На Руси свой голос к патриаршим обличениям Феодора присоединил туровский епископ Кирилл, талантливый церковный писатель, прозванный русским Златоустом, «златословесным учителем». По свидетельству его «Жития», он открыто провозгласил «Феодорца» еретиком «и проклят его», а к «Андрею Боголюбскому князю многа послания написа от евангельских и пророческих писаний», – видимо, с увещеваниями удалить от себя «белого клобучка»581.

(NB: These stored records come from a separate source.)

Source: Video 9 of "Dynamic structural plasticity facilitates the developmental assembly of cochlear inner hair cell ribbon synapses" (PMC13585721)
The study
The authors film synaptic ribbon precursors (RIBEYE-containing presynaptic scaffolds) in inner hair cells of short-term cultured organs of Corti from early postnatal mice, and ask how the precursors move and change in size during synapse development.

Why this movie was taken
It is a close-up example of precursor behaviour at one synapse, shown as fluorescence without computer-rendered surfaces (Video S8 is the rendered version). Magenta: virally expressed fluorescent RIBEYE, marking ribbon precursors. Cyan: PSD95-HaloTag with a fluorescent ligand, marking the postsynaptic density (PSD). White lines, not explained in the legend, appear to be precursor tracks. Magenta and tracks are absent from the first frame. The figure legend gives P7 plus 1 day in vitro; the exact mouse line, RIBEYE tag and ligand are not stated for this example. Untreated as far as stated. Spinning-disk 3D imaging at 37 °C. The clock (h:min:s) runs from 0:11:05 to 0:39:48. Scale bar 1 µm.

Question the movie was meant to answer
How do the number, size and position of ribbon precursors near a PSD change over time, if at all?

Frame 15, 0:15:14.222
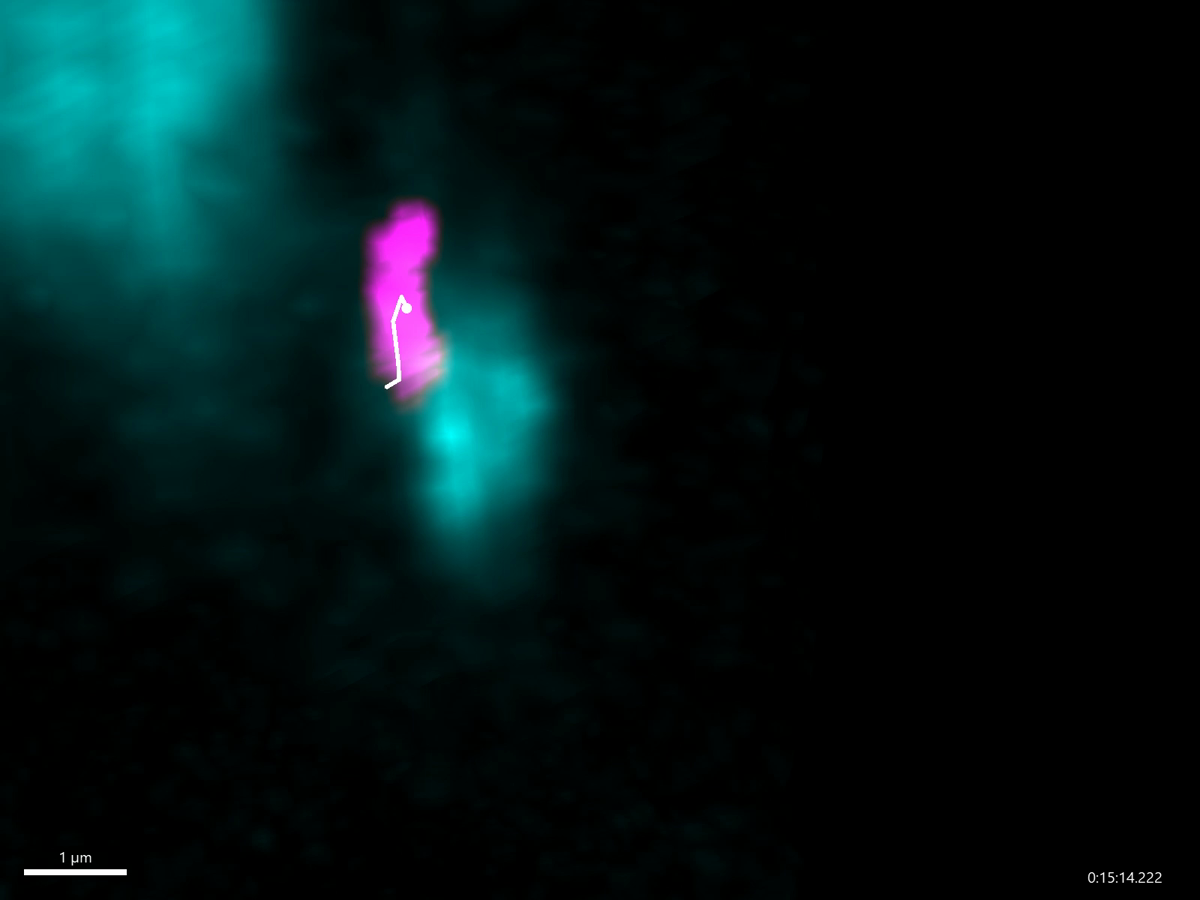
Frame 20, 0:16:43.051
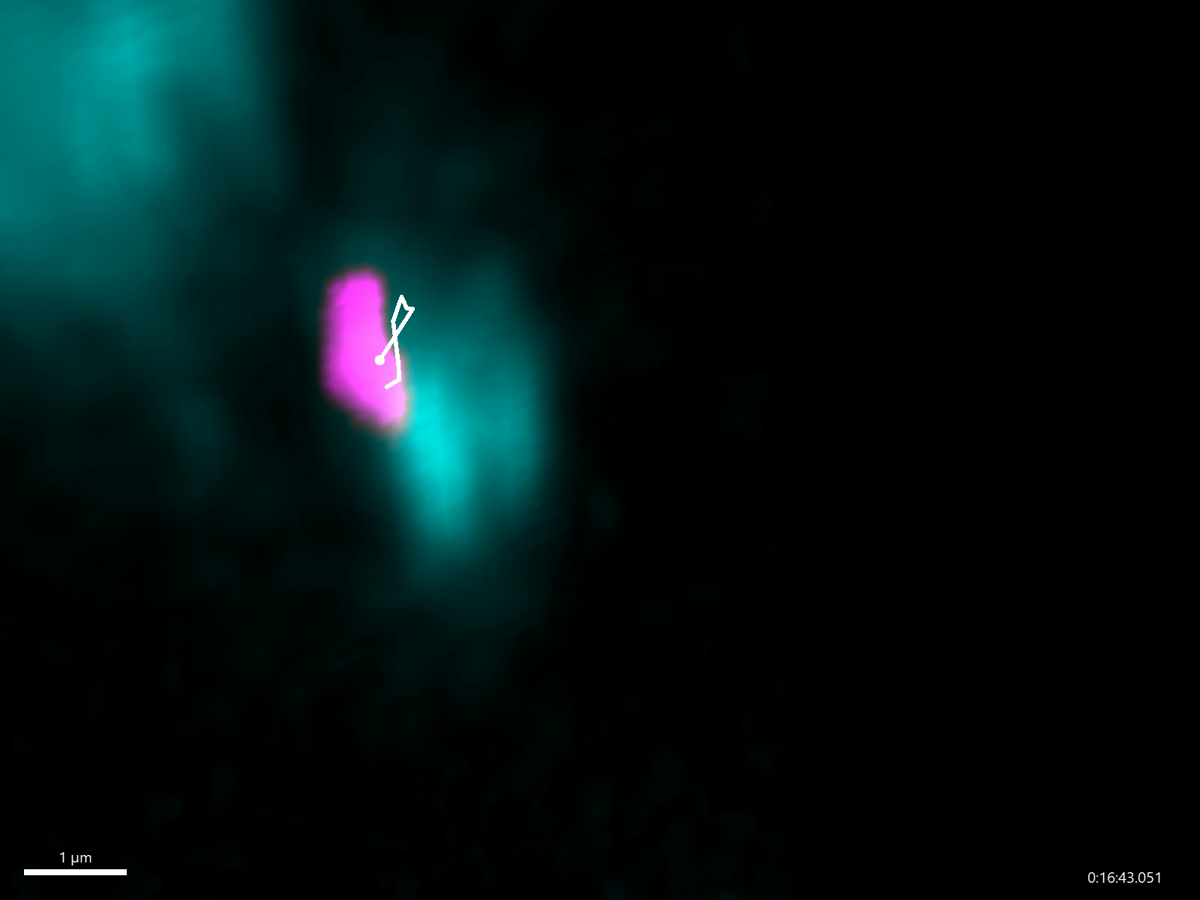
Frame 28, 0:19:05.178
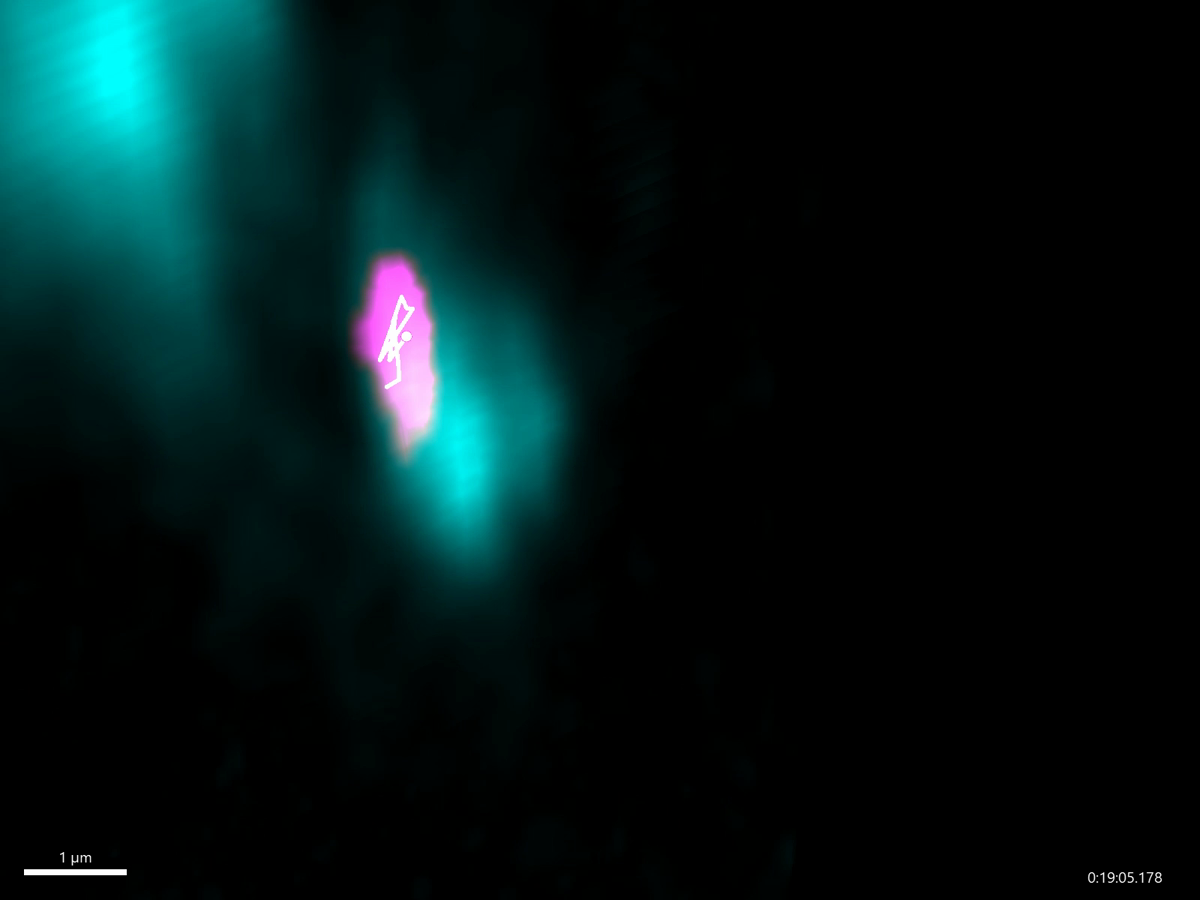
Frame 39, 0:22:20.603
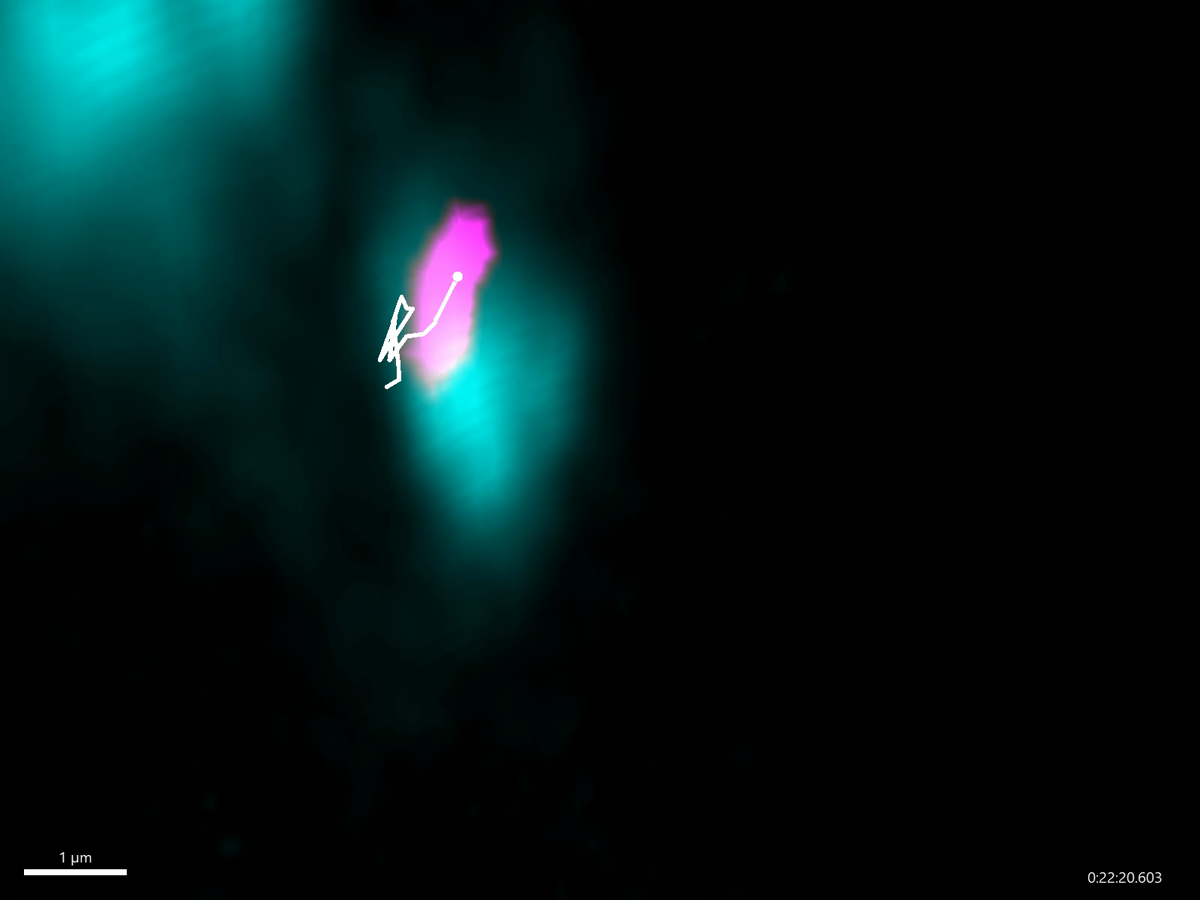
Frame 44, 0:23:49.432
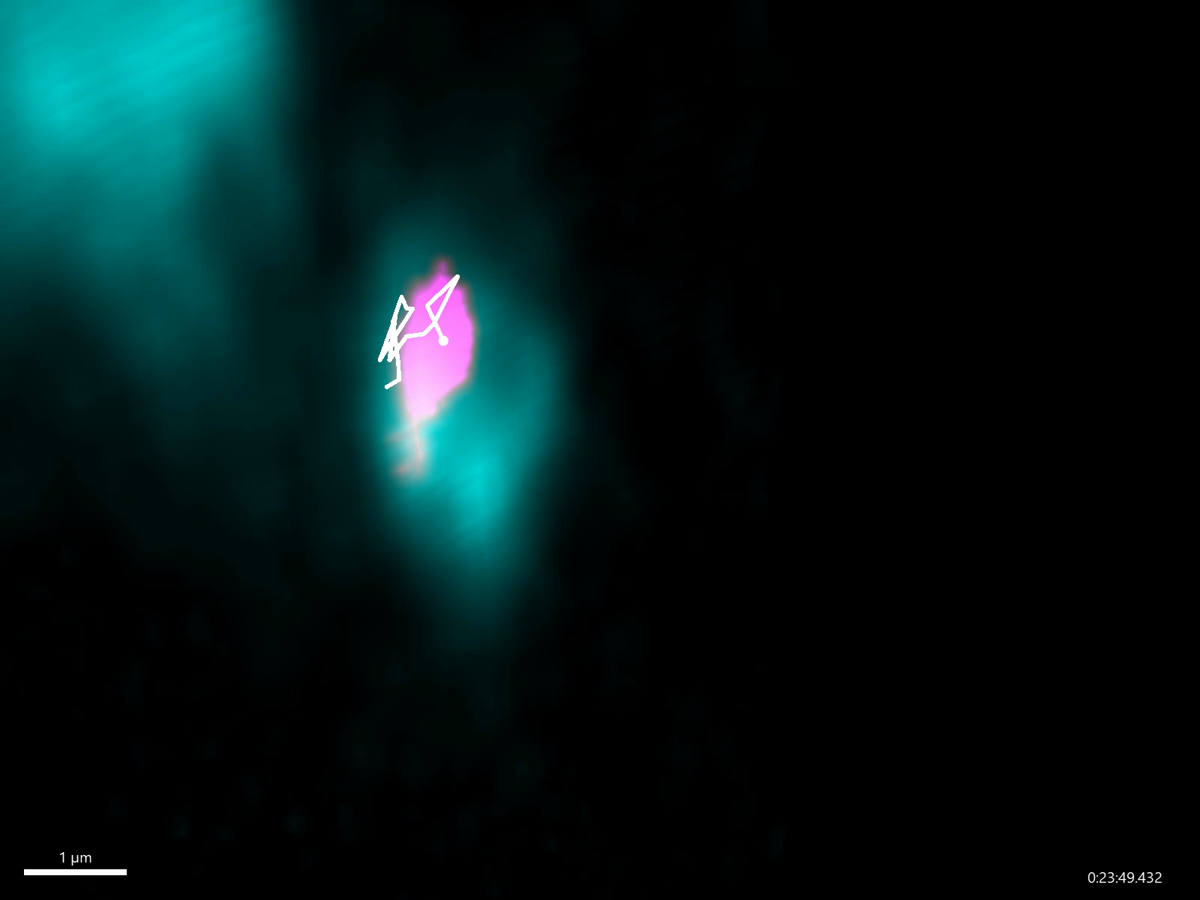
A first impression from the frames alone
A slow, persistent sideways migration of the main precursor around the PSD, hidden beneath the back-and-forth jostling. Seen: most steps along the contact reverse, but the tracked centre also shifts across the contact, mostly in one direction with a few setbacks (clearest at 35:04). The net shift is roughly 1.2 µm over about 28 min, or just under 1 nm/s. The body starts on one flank and ends over the opposite part of the PSD's end. The two PSD95 lobes lie at nearly the same sideways position at 11:05 and 38:02, so the shift is largely relative to the PSD. This direction lies across the axis along which the images appear stretched, so blur should affect it less than the lengthwise steps. The notes treat the movement as confined wandering. Inference: a slow bias, such as creep of an active-zone anchor, membrane or actin flow, or weakly biased microtubule contacts, may carry the precursor to a new site. Caveat: the neighbouring labelled mass shifts the same way by roughly half a micrometre or more, so local rotation or shear of the tissue could contribute.

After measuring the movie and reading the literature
Ribbon precursor's sideways shift looks like wandering
In the one event filmed, a piece of forming hair-cell synapse ended about a micrometre to one side after 28 minutes, but part of this is the whole contact moving and tilting, and the rest cannot be told from ordinary random wandering.

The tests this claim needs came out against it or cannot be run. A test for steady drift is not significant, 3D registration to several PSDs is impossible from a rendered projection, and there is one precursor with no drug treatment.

Как видим, усилия византийских и русских церковных властей были направлены на то, чтобы оторвать Феодора от Андрея, вбить между ними клин. Действительно, вместе они «составляли могучую силу, способную на самые смелые и рискованные предприятия»582. Феодор, несомненно, был умный, образованный, деятельный человек с крутым и властным характером, словно созданный на пару с князем Андреем. Его крупная личность производила на современников ошеломляющее впечатление, которое продолжало сказываться еще и столетия спустя. Не случайно Никоновская летопись, рисуя портрет Феодора (по-видимому, достаточно близкий к оригиналу), наделяет его демоническими чертами и не скупится на гиперболические сравнения: «Бе же сей дерзновенен зело и безстуден [здесь в смысле: бесстрашен], не срамляше бо ся ни князя, ни боарина, и бе телом крепок зело, и язык имеа чист, и речь велеречиву, и мудрование кознено [то есть был силен в споре, хорошо владел полемическими приемами], и вси его боахуся и трепетаху, никто же бо можаше противу его стоати, неции [некоторые] же глаголаху о нем, яко от демона сей есть, инии же волхва его глаголаху [считали его волхвом]… и бе страшен и грозен всем… рыкаше бо глас его аки лвов, и величеством бе аки дуб и крепок, и силен… и язычная чистота и быстрость преудивлена, и дерзновение и безстудие таково, якоже никогда же никого не обиноватися [ни перед кем не отступал], но без сомнениа наскакаше на всех…»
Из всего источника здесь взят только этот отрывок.